Einzigartiger “Triumphbogen Gothaer Münzen” gefeiert am 13.Oktober 2012

Katalog zur Ausstellung "Gothas Gold"
 
(Nächstes Bild die dazugehörige Beschreibung)
Gotha: Schloss Friedenstein | (mit Video)
Die Eröffnung der Ausstellung auf Schloss Friedenstein „Gothas Gold“ am gestrigen Samstag war wie ein Paukenschlag. Immerhin wurde vor 300 Jahren von Herzog Friedrich II. das berühmte Arnstädter Münzkabinett des Grafen Anton Günter von Schwarzburg-Arnstadt mit fast 19.000 Objekten erworben.
Als Reparationsleistung an die Sowjetunion sowie durch die sichernde Mitnahme der Amerikaner bei Kriegsende wurde die Gothaer Münzsammlung auseinandergebracht. Nun ist sie wieder zusammengeführt. Entscheidend war in jüngster Vergangenheit der Rückkauf von 16.000 Münzen.

Heute umfasstdie Gothaer Münzsammlung annähernd 150.000 Münzen, Medaillen und numismatische Objekte und damit europäisches Niveau.

Im Festsaal des Schlosses fand die Eröffnungsfeier statt. Durch Harfenklänge umrahmt begrüßte der Dr. Martin Eberle (Direktor der Stiftung Schloss Friedenstein Gotha) alle Gekommenen und betonte nachdrücklich die Bedeutung der Zusammenführung der Münzen des Gothaer Kabinetts, wodurch Gotha zu einem der führenden / bedeutenden Münzzentren wurde. Alle erschienenen Gäste und am Gelingen der entstandenen Ausstellung Beteiligten erhielten von Herzen seinen größten Dank und hohe Anerkennung ihres persönlichen Anteils.

Die Bedeutung des nunmehrigen Münzschatzes auf Schloss Friedenstein wurde auch von der Vertreterin des kurzfristig abgesagten Thüringer Ministers Christoph Matschie unterstrichen und hervorgehoben, dass sich das Land stets dessen bewusst und aktiv an der Verwirklichung der Zusammenführung Gothaer Münzen interessiert gewesen sei.

Seitens der Kulturstiftung der Länder äußerte sich entsprechend deren stellvertretender Generalsekretär Dr. Martin Hoernes.

Bevor Dr. Eberle noch einführende Hinweise für den Besuch des Münzkabinetts gab, unterstrich auch Seine Hoheit Erbprinz Hubertus von Sachsen-Coburg und Gotha die Münzzusammenführung für die Bedeutung des Gothaer Münzkabinetts.

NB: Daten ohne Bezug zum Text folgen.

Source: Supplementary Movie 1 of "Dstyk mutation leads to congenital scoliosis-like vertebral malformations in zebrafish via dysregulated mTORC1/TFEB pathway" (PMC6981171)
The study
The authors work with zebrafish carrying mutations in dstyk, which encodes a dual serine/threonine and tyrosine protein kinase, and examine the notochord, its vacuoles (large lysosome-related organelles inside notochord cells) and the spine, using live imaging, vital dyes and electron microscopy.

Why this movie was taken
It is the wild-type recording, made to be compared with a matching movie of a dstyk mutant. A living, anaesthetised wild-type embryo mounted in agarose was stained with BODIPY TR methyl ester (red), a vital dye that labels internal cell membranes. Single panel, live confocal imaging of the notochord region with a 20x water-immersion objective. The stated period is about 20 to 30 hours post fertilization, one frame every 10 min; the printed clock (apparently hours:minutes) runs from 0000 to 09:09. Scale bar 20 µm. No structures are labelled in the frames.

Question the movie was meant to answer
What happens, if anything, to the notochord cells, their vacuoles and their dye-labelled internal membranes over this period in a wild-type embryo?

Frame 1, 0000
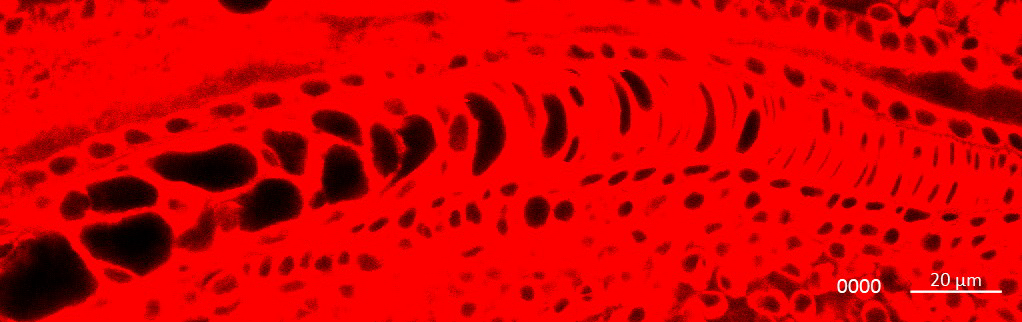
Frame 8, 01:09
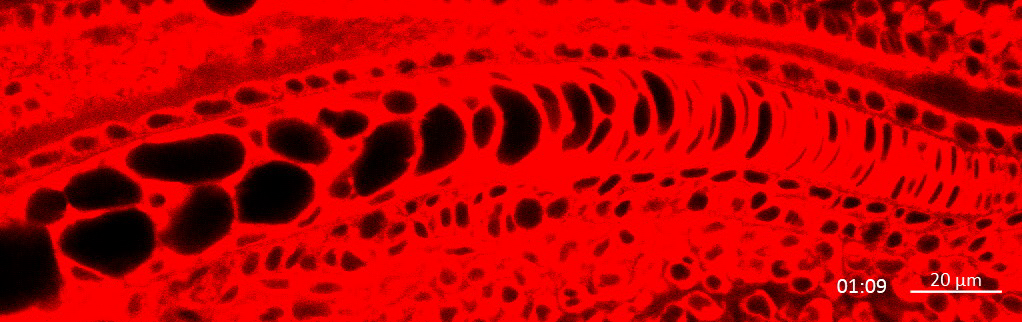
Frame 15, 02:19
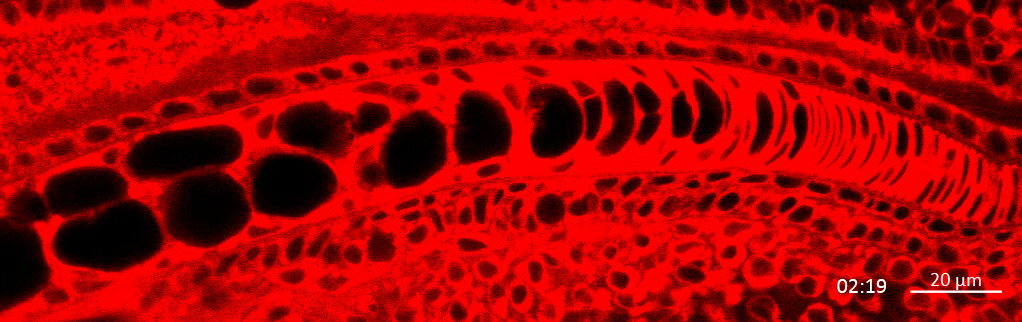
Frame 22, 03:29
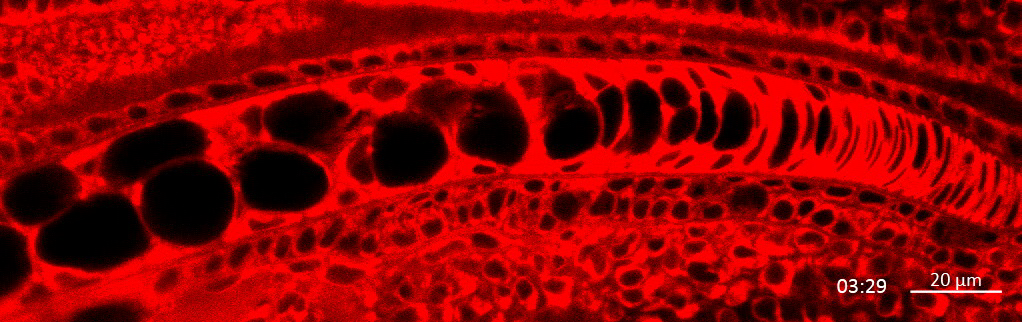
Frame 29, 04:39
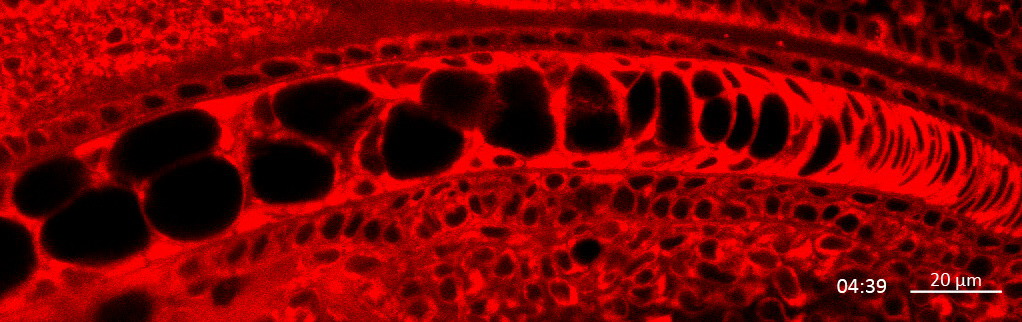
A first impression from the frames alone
Vacuole inflation starts in scattered cells along the disc stack, possibly at regular intervals, not as a smooth head-to-tail wave. Frames: at 0000 several well-opened crescents stand apart, with discs between them showing only thin slits or no lumen. The main gaps look roughly similar, about 15 to 18 µm by eye against the scale bar. From about 01:29 to 02:59 lumens open in the discs between, and several of these stay smaller. Established: sheath and vacuolated fates are separated by Notch signalling in zebrafish notochord. Inference: some cells may lead while neighbours are delayed by signalling, by pressure from the leader, or by cell age. Early starters may then end up largest and late ones be squeezed aside. Against this, one plane and a saturated start can hide small lumens, so the apparent gaps could be sampling.

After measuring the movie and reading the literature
Swelling notochord cells open unevenly along the row
In one optical slice of one young zebrafish's notochord, fluid-filled spaces open unevenly rather than strictly from head to tail, and most of the small spaces in between swell later, which the published cell-fate pattern explains only in part.

No test that could settle the cause can be run here: there is no z-stack, fate marker or cell-border label, and only one wild-type embryo in one plane.

The zebrafish notochord begins as a stack of coin-shaped cells. Some swell around one large vacuole; others become the thin outer sheath. The first reader saw swelling start in scattered cells, perhaps at regular intervals.

Uneven opening is seen. Among seven leading crescents, five of six gaps hold a thin or small profile, and all five lagged at least one lumen already open further tailward. Clipping exaggerates this: 51% of frame 1 is saturated, and matching a later frame to it hides about a third of dark objects. But crescents remain several times wider than nearby slits in the less-clipped frame 16. There is also an overall head-to-tail size trend, so the wave is real on average and rough locally.

Regular spacing is not established. Gaps average 15 µm, but significance depends on the null model, automatic picks vary between frames, and the alternation test had almost no power for so few lumens.

What became of the in-between profiles matters most. Four of five later opened; one stayed thin. With brightness matched, the c1/c2 pair grew 4.1-fold while B to E grew 1.6- to 2.5-fold. One of the four, a1, then faded from the plane. Early starters did not all end largest: G shrank in the plane, F slid ventrally, and a late lumen reached F's size. Crescent C split into two ovals for one frame, so movement through the plane could mimic some of these changes.

The mutant movie is also uneven without detectable regularity. The source paper describes gradual inflation along the axis; its 26-hour images show open cells among thin discs without comment, and its other vacuole images are later.

The nearest result is PMC9170247: Notch lateral inhibition keeps future vacuolated cells apart (0 of 51 adjacent). That probably accounts for discs that stay thin. It does not by itself account for four of five in-between lumens opening later, which may be off-centre cuts or a true lag. I favour the known pattern plus sampling; a true stagger remains possible but untested. Score: low.

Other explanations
(1) True staggering of onset among vacuolated cells by signalling, pressure or age (about 20%). For: 5 of 5 in-between profiles lagged an open tailward lumen; 4 of 5 then opened; c1/c2 grew 4.1x against 1.6-2.5x for B-E. Against: no z-stack; entry into the plane would look the same, and a1 and G later faded from it. (2) In-between profiles are simply sheath cells (about 10%). For: g1 stays thin. Against: 4 of 5 opened. (3) Saturation and plane sampling alone (about 10%). For: clipping hides slits. Against: several-fold contrast persists in frame 16, and growth survives gain matching. (4) Strictly smooth axial order: contradicted in this plane (0 of 5 in-between profiles fit it), but could hold in 3D.

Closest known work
Nearest: PMC9170247 (opened). Same: vacuolated-fate discs are isolated from each other by sheath-fate discs, shown by time-lapse in 4 fish. Differs: it reports fate; I found no onset times or final volumes among vacuolated cells in the passages read. Left as new: only the apparent lag of in-between lumens. PMC13615686 (passages opened): constant-speed vacuolation front and linear size gradient; same trend, not local order. PMC8327291 (passages opened): earlier anterior onset. PMC7012607 (passages opened): dstyk, vacuole fusion, packing; no onset order in the passages read.

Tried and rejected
Counting the fate of in-between profiles went against my first reading that they are mostly sheath cells; that reading is withdrawn. Lag-1 alternation: frame 1 all lumens -0.48 (P=0.01), head end only -0.59 (P=0.057); frames 9-22 at native gain P 0.33-0.96; over-gained head ends of frames 9, 16, 22 gave P 0.084, 0.007, 0.013. Clipping itself may create this, and the lists may include nuclei. Power was 4% at n=11 and 56% at n=24, so nulls are uninformative. First spacing null used the whole disc range and was replaced. F's 4.3x growth was dropped after gain matching. Merged automatic labels (A by frame 22, c1+c2 from frame 11, D from frame 21, several late h, D and E points) were not used. c1 and c2 merge on segmentation and may be one cell. In-between profiles and leaders were chosen by eye.

Mit dem Eintritt in die Münzausstellung „Gothas Gold“ bekam jeder Gast symbolisch eine (Schokoladen)Goldmünze, den "Gnadenpfennig". Dann strömten alle erst einmal zu der überdimensionalen Vitrine, die ein Tor / einen Bogen darstellt, in dem lauter Münzen und Medaillen schier leicht schwebend in allen Höhen hängen und dem Besucher das Gefühl eines Goldregens vermitteln. Imposant und eine Attraktion für sich!

Zahlreiche Exponate waren um diesen „Triumphbogen Gothaer Münzen“ zu sehen und zu bewundern. Überall viel Gold- aber auch Silbermünzen sowie Medaillen und andere Ausstellungsstücke.
[ Weshalb es ein "Triumpfbogen ist? Weil er ein Symbol darstellt für den Triumpf über die jahrzehntelange Teilung dieses Gothaer Münzschatzes. Ein Sieg über etliche Unwegbarkeiten auf diesem Weg. Bestätigung eines unbeirrt angestrebten Zieles. ]

Selbst der Katalog über diese Ausstellung ist gleichsam ein kleines Kunstwerk.

Nach der Eröffnung am gestrigen Samstag wird die Ausstellung ab heute gewiss regen Zulauf erfahren. Die Schönheit wie auch Besonderheit der Ausstellungsstücke sowie der attraktive „Triumphbogen Gothaer Münzen“ sorgen sicher dafür.
Man muss dies einfach gesehen haben!